The Peruvian capital Lima hosts the 130th IOC Congress on September 13 where the vote to decide the 2024 and likely 2028 hosts will be made.

Both Paris, whose delegation is being led by French President Emmanuel Macron, and Los Angeles will present their bids to the IOC on Tuesday.

Last week the IOC Evaluation Commission report lavished praise on both bidding cities, stating there was "very little to separate" the two rivals.

"Members of the Evaluation Commission have used the terms 'forward-looking', 'innovative', 'vibrant' and 'cool' to describe the Los Angeles candidature, and 'historical', 'cultural', 'iconic' and 'amazing backdrops' for that of Paris," said Patrick Baumann, IOC member and chair of the 2024 Evaluation Commission.

"However, whatever the description, it truly is a tale of two great Olympic cities. The two projects are different in nature, but each city presents a proposal which is genuinely authentic and reflects the best of what each has to offer."

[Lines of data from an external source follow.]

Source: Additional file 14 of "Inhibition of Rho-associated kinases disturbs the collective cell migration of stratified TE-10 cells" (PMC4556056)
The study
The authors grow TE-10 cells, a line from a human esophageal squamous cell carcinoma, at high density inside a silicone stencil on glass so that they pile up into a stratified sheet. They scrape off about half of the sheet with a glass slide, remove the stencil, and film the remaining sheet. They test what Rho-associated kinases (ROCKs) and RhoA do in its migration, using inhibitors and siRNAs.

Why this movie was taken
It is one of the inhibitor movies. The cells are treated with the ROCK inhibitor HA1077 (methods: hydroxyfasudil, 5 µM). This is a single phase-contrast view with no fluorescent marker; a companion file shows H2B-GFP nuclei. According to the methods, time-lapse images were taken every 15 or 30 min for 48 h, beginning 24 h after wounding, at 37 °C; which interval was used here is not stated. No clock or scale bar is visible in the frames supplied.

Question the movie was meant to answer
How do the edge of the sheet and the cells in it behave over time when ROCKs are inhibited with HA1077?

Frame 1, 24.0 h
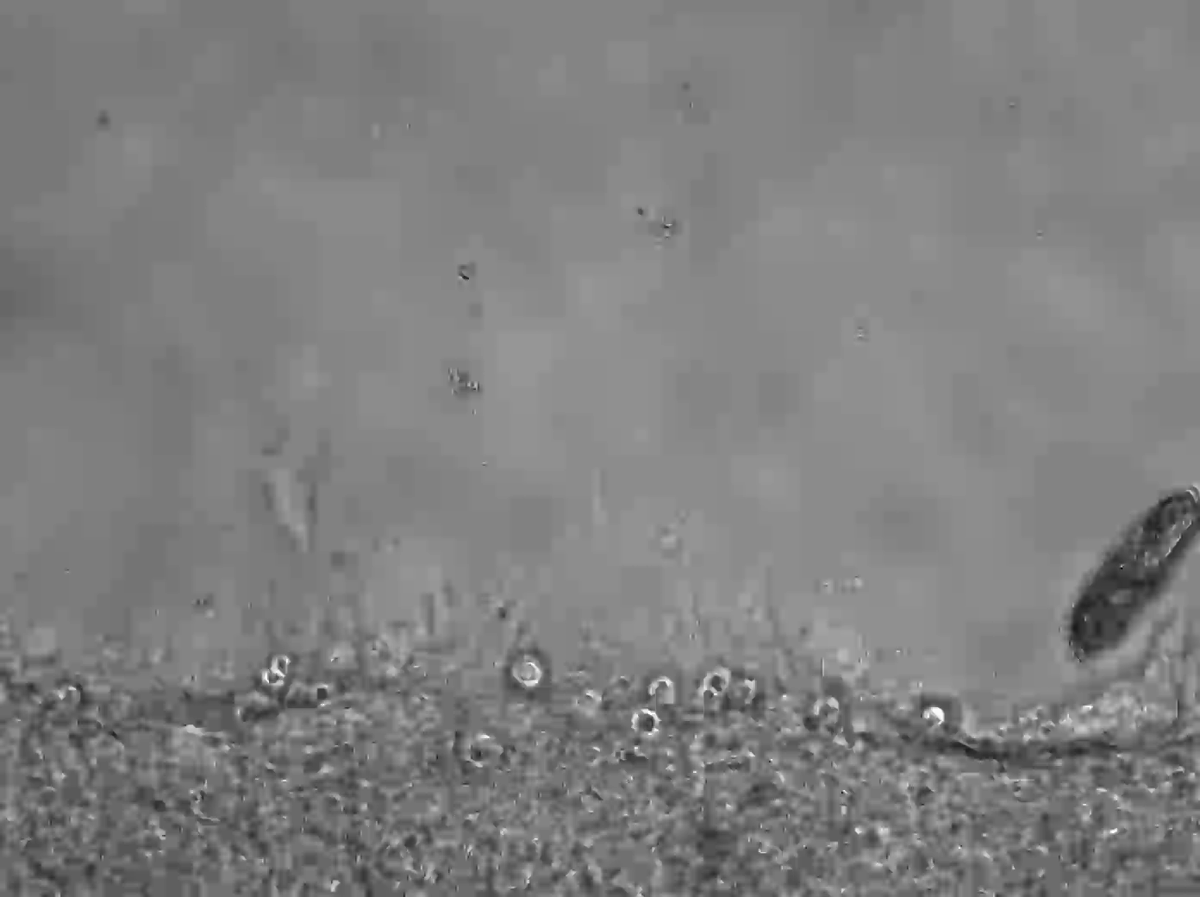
These TE-10 squamous carcinoma cells form a stratified sheet, with cells piled on one another and held together by cell-cell junctions, while those at the base grip the glass. Scraping has removed the neighbouring half, leaving a free edge facing bare substrate. In other epithelia, edge cells advance by Rac-driven actin protrusion, while RhoA-ROCK signalling raises myosin II activity, partly by inhibiting myosin phosphatase. The resulting contraction retracts cell rears, tensions junctions and can build an actin cable along the margin. HA1077 should weaken that contractile arm, so the movie tests whether the sheet needs it to advance as a unit or is held back by it.

At 24 h after wounding, the sheet is dense and multilayered, its packed cells scattering light into a coarse texture, and the open area is almost cell-free. Along much of the margin, faint, thin material extends beyond the thick sheet, probably flattened cells or protrusions already spreading onto the glass. Rounded, refractile cells sit along the edge; they could be loosely attached, dividing or dying. At one end the margin is ridged, perhaps a fold left by scraping, and a dense elongated mass beside it is probably a detached sheet fragment. One frame cannot show movement or a drug effect.

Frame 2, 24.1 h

The IOC report noted that in line with the reforms of Olympic Agenda 2020, both Los Angeles and Paris are planning to use a record number of existing and temporary venues, a first in Olympic history and a move designed to cut costs and boost sustainability.

Bach said the proposal to award the two Games had been "unanimously" endorsed, adding the IOC had a "golden opportunity" with two "great cities" competing for 2024 and did not want to turn either away, particularly at a time when interest in hosting Olympics has faded, with cities increasingly reluctant to take on the vast expense.

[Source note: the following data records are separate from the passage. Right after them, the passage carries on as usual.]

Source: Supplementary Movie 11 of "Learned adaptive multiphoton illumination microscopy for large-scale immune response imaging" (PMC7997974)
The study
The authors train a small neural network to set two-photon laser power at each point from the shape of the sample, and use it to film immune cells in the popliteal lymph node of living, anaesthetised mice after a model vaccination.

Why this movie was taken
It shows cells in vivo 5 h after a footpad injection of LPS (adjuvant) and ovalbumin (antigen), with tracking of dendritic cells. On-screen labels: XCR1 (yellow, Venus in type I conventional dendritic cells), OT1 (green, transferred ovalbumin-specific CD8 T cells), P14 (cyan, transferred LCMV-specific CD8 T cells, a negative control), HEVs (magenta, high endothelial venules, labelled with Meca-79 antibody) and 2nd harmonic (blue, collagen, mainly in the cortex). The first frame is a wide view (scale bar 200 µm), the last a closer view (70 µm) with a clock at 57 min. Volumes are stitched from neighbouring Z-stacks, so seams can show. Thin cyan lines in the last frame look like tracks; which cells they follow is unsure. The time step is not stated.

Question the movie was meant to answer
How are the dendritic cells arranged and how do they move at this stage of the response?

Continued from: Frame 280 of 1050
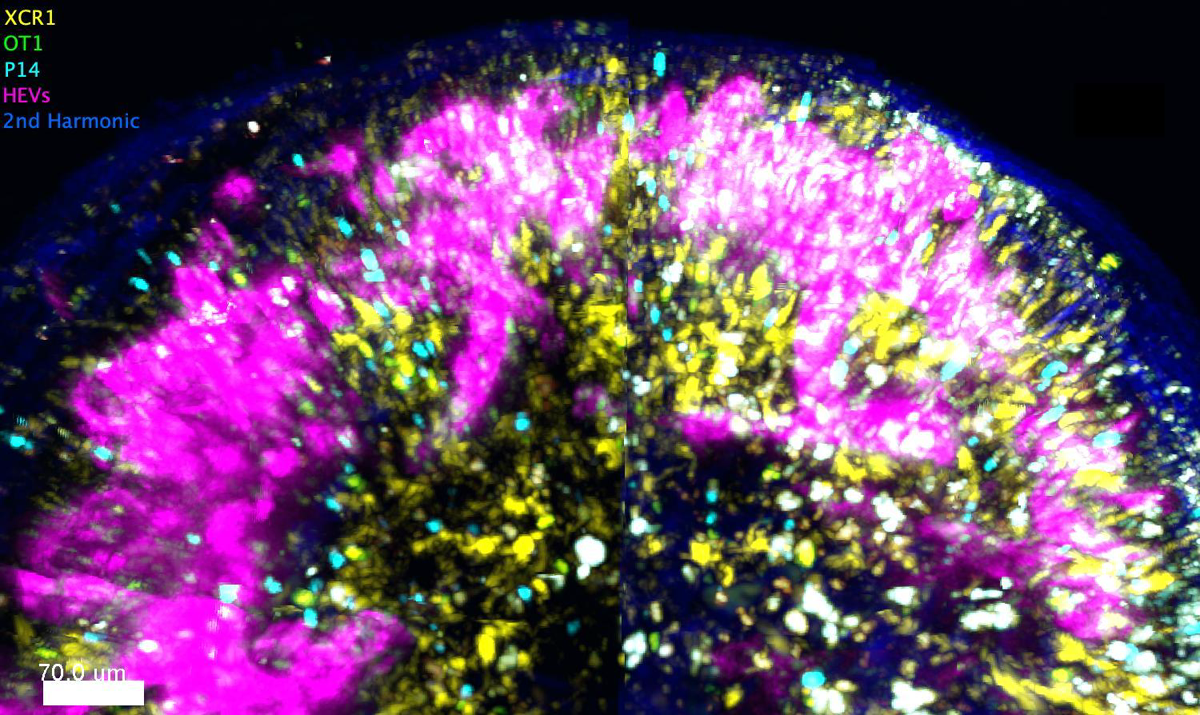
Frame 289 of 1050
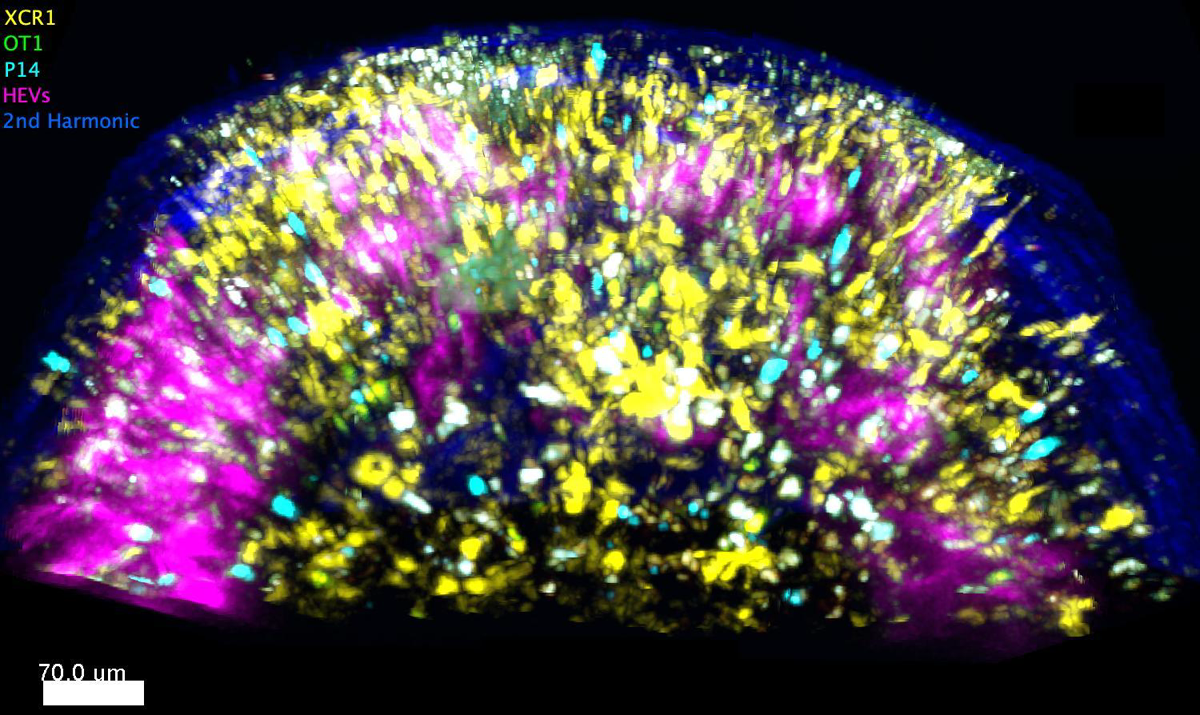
The node has not filled with dendritic cells. XCR1-Venus signal spreads and Meca-79 signal fades in one abrupt step, with stillness on either side, far too fast for migration or new reporter expression. The movie has probably switched to a different recorded volume, depth range or brightness setting, so cells cannot be matched across the jump with confidence and dendritic cell motility is still untested.

The new view does show XCR1+ dendritic cells in a dense, almost continuous band from just beneath the capsule, past the HEVs and into the interior. My earlier description of separate patches, with sparser dendritic cells on the capsule side, was probably exaggerated by bright HEVs and weak Venus display. A T cell leaving these vessels would probably face dendritic cells in most directions.

A few OT1 cells still lie close together with P14 cells beside a slender HEV, arguing against antigen alone gathering them. The hazy patch above them has straight edges, so it is unlikely to be an OT1 cluster.

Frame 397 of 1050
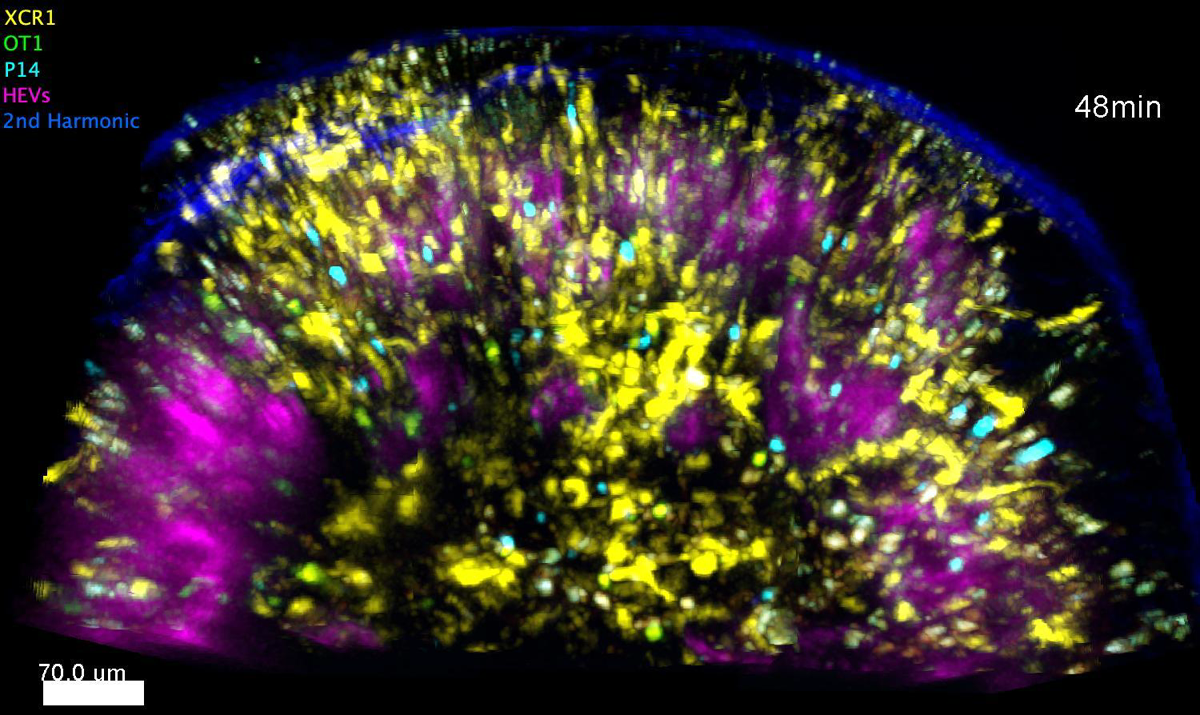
The movie now shows real time, its clock running from 0 to 48 min, and the XCR1+ dendritic cells hold their main territory while the deep interior fills with them. Their dense central network persists between the HEVs, though its thick strands break up and rejoin. In the sparse interior below it, XCR1-Venus coverage rises from about 15% to 25% of the area by 30 min and stays there, while coverage near the capsule falls later. Slow crawling into small groups could do this, but so could tissue drifting through the sampled depth.

The smaller P14 and OT1 cells rearrange between views, near the capsule and beside the slender HEV. That fits lymphocytes scanning a more stable dendritic cell scaffold, though speeds need tracks.

Meca-79 signal drops by about a third within the first 3 min and then changes little. HEVs would not be expected to lose their ligands that fast, so bleaching or illumination is likelier. A collagen band also emerges beneath the capsule as neighbouring multichannel cells fade, which does point to drift.

One correction: many interior multichannel cells vanish before the clock starts, as does the hazy patch, so channel display probably created much of that overlap, weakening my macrophage reading there.

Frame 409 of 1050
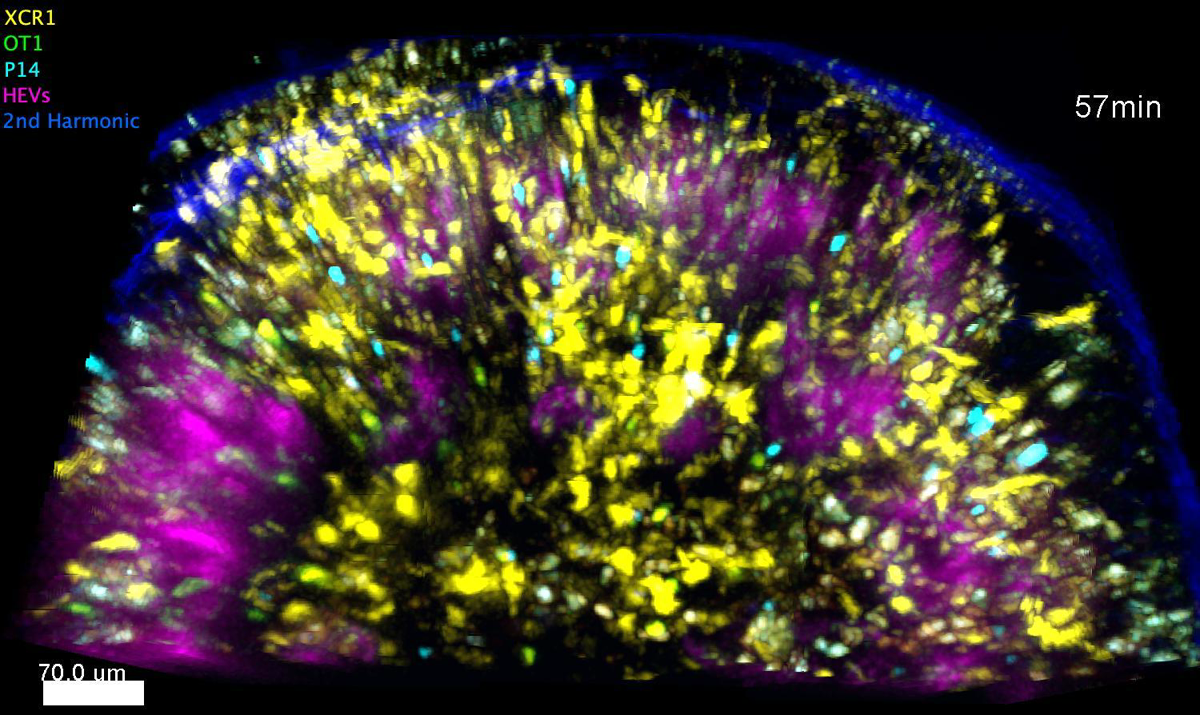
Lymphocyte motility is uneven over these 9 min: some cells shift while others barely move. Near the slender HEV, one probable OT1 cell shifts by roughly 25 µm, about 3 µm/min if it is the same cell throughout, while another close by stays within a few micrometres. Several P14 cells are just as still, and one remains beside a compact XCR1+ cluster until its signal dims at 57 min. Because P14 cells lack their antigen, pausing here cannot be read as OT1 recognition of ovalbumin; ordinary stop-and-go search or crowding could explain it.

The XCR1+ dendritic cells keep their overall network. A hazy XCR1+ area near the large HEV resolves into separate bodies, mainly after 51 min, and a strand on the opposite flank breaks up. Capsular collagen shifts too, so tissue drift through depth may account for much of this.

My last note's contrast between mobile lymphocytes and a stable dendritic cell scaffold was too simple, since several T cells are equally stationary.

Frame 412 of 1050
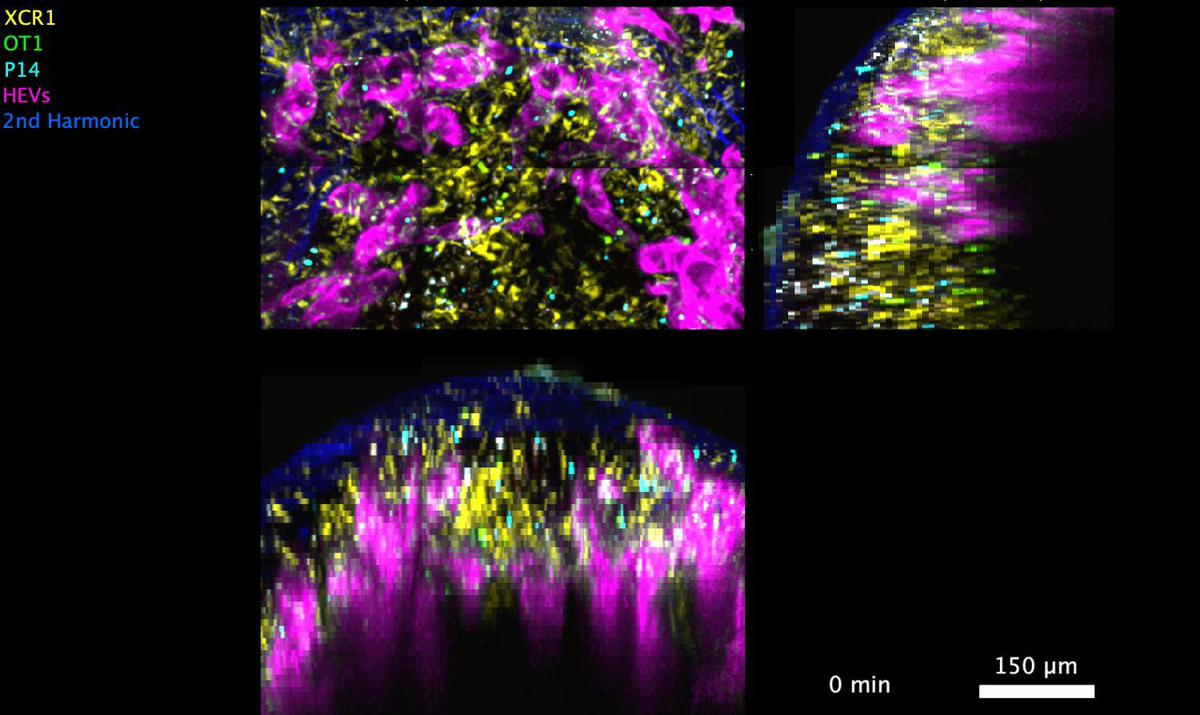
The node has not remodelled here: the display switches to a face-on view and two depth views, with the clock back at 0 min, so this interval adds anatomy rather than motility.

Face-on, several HEVs form rings and branching tubes, with Meca-79 outlining walls around dark lumens, as expected of a label that binds the endothelium. XCR1+ dendritic cells appear as many small, irregular bodies filling the spaces between these vessels, with P14 and a few OT1 cells among them, so a T cell leaving an HEV would probably have dendritic cells close by.

In depth, the two T-cell populations separate more than the face-on view suggests. P14 cells lie mostly 85 to 90 µm beneath the outer collagen, XCR1+ cells around 120 to 140 µm, and probable OT1 cells deepest, around 150 µm or more. OT1 cells could occupy deeper T-zone tissue, but both populations are transferred CD8 T cells expected to share it. P14 signal may instead be lost sooner with depth, or shallow OT1 cells may read as another channel. Multichannel cells are also mostly shallow, as macrophages near the capsule would be, with the same caution. The mixing of OT1 and P14 cells I described from projections was therefore partly overlap.

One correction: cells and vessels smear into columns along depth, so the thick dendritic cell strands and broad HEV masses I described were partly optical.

But a double awarding would not be a first, the IOC having, in 1921, awarded the 1924 and 1928 Summer Games to Paris and Amsterdam, as well as later promising Los Angeles the 1932 Games.

Pierre de Coubertin, the founder of the modern Olympics, had pushed for the joint awarding as the world, and Europe in particular, struggled to rebound after the devastating First World War.